» Exercise goal
In the data below, work out how many lines include the string "sides". Only the number should be given.

[Stored records]

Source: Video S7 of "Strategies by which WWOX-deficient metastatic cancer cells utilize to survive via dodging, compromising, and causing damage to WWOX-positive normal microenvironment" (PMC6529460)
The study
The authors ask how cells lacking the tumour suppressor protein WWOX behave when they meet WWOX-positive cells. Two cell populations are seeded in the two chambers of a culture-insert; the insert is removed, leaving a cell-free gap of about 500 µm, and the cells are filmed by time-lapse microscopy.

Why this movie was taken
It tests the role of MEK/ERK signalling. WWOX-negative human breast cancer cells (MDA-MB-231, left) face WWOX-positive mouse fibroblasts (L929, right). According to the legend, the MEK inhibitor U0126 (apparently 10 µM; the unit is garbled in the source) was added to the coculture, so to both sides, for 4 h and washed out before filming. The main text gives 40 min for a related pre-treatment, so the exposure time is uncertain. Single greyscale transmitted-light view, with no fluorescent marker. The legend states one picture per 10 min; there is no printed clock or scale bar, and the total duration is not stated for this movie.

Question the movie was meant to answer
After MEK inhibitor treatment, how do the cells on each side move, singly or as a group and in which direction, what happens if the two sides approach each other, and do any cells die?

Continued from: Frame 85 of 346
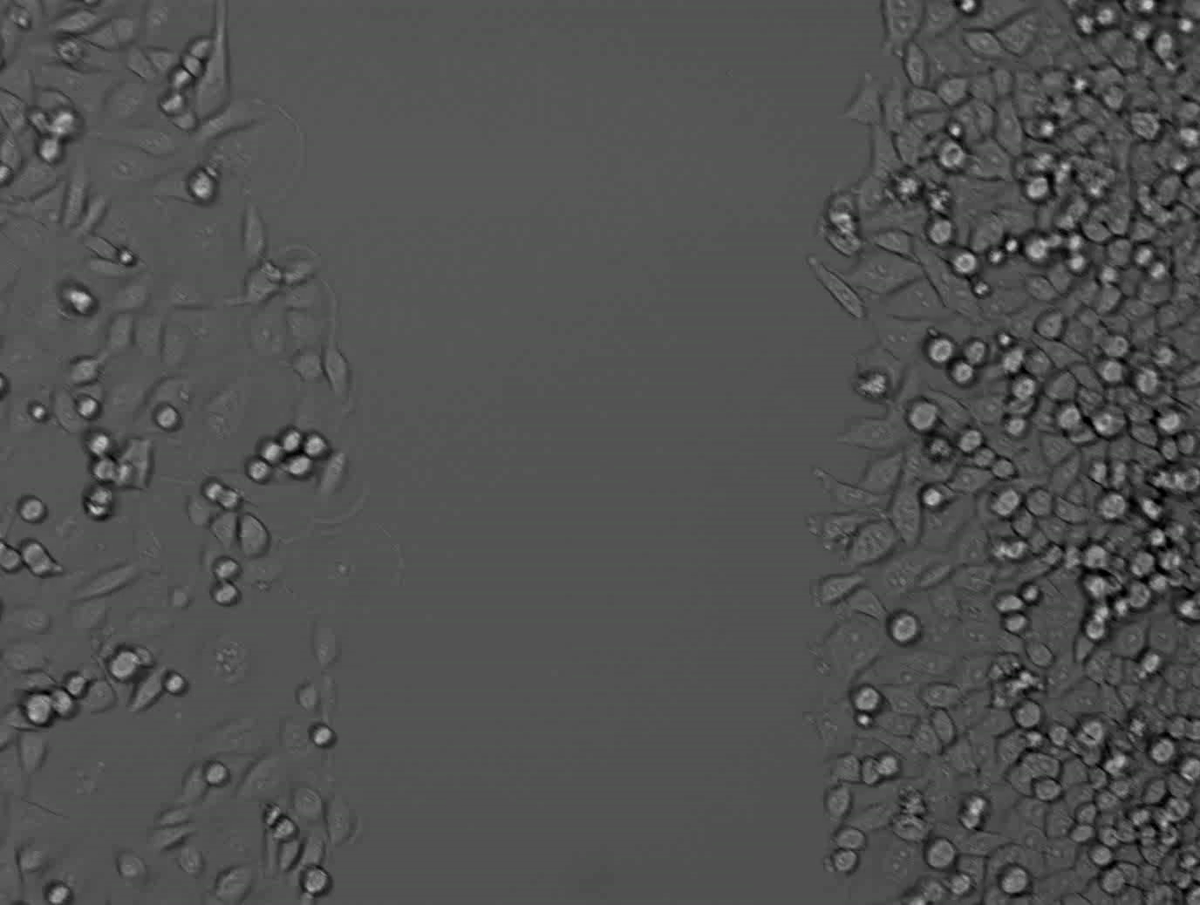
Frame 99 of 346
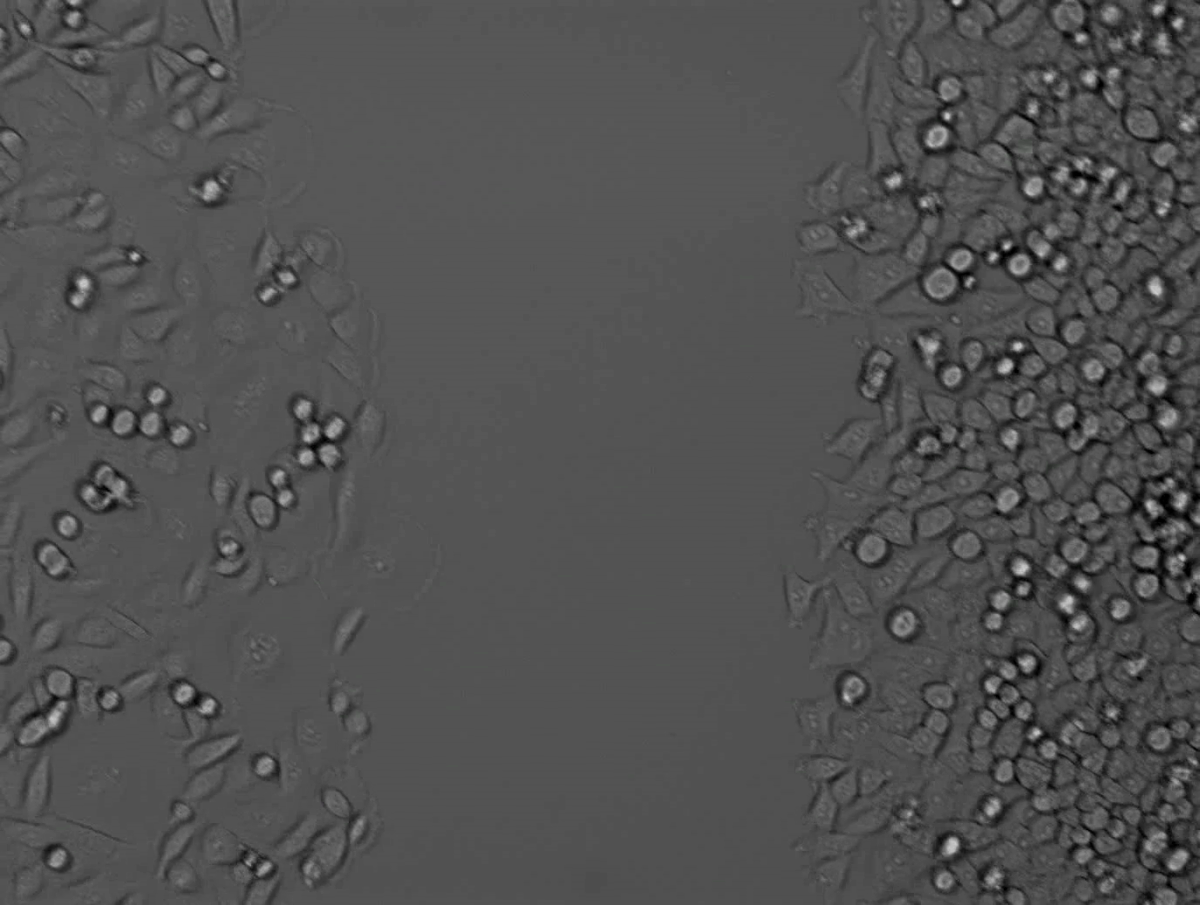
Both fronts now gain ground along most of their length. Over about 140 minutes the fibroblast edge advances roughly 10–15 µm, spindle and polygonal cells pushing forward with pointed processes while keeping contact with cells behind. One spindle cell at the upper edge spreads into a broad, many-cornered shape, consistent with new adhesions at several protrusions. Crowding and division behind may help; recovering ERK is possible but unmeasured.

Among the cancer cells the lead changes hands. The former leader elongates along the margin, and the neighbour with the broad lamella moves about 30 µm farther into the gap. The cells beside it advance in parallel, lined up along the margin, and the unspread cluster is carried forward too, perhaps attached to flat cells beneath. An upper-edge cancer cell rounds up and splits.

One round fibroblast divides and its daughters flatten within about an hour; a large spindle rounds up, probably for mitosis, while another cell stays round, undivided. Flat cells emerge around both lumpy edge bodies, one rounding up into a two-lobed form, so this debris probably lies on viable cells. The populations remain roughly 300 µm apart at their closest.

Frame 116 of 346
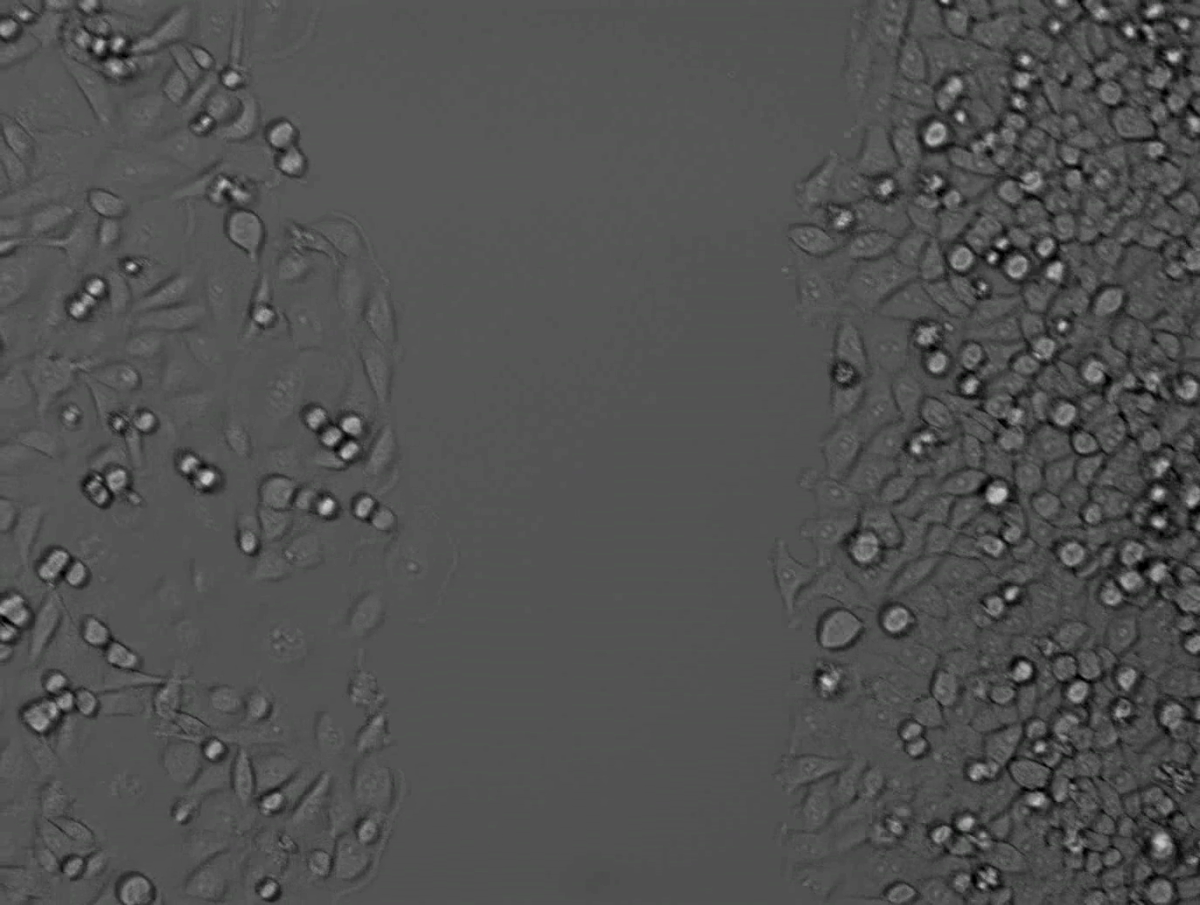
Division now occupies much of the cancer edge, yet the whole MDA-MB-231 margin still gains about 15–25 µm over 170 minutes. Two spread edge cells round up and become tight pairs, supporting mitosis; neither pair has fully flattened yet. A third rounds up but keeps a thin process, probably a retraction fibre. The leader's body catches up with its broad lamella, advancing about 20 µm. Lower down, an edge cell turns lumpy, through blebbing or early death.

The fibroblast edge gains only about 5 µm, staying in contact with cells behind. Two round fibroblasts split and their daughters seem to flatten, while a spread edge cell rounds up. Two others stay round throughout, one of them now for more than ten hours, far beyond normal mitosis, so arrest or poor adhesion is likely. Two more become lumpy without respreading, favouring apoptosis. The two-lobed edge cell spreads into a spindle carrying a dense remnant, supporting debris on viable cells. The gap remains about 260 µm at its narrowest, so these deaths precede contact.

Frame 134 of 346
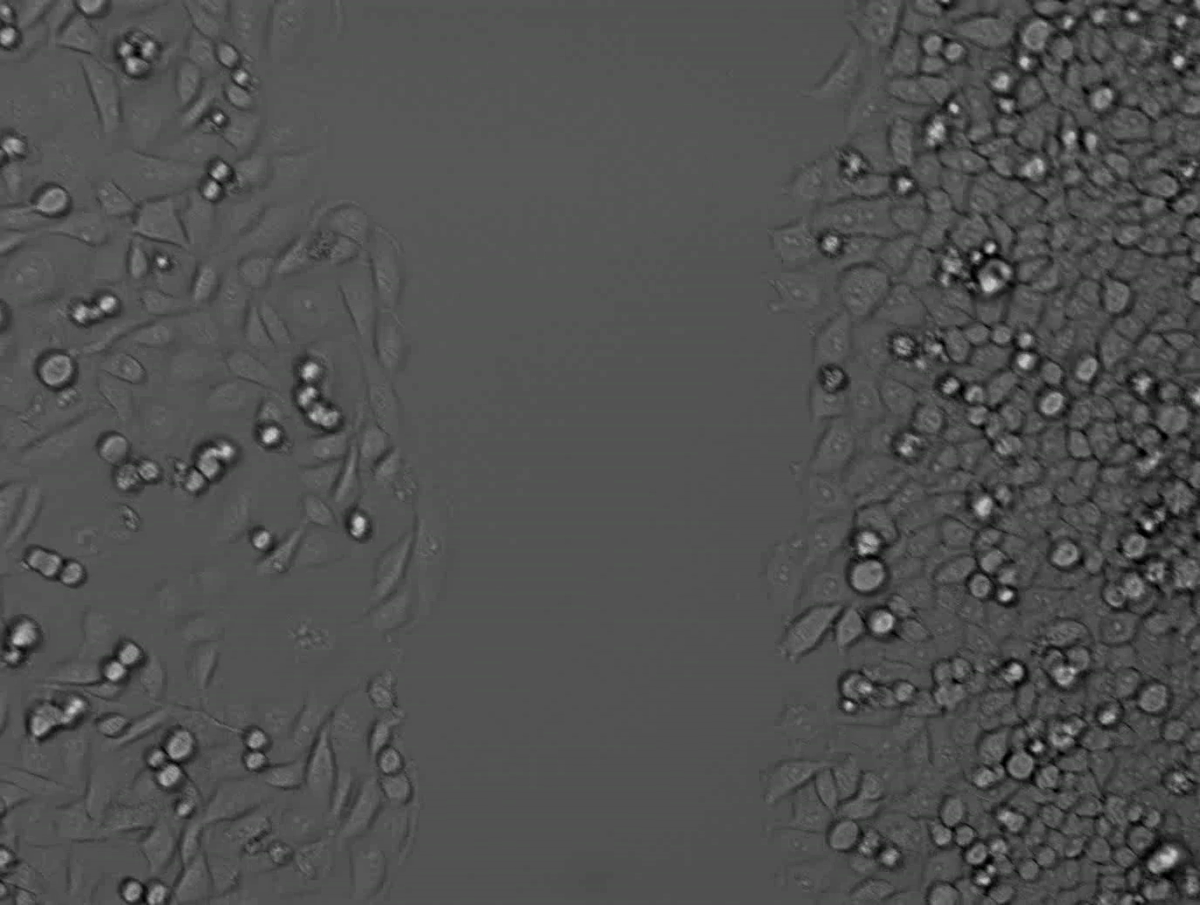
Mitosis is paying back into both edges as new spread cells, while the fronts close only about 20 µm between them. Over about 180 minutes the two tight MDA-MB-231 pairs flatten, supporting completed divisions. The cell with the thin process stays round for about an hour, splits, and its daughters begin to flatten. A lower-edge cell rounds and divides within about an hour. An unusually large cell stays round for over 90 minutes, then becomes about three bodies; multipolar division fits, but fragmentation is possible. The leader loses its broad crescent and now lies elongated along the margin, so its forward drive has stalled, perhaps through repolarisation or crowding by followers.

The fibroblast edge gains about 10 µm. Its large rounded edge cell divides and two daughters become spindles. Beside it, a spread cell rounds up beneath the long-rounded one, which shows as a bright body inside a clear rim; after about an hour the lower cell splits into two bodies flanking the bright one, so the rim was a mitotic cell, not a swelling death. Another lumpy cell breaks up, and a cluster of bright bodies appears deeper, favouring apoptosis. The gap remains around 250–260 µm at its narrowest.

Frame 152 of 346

» Answer below
2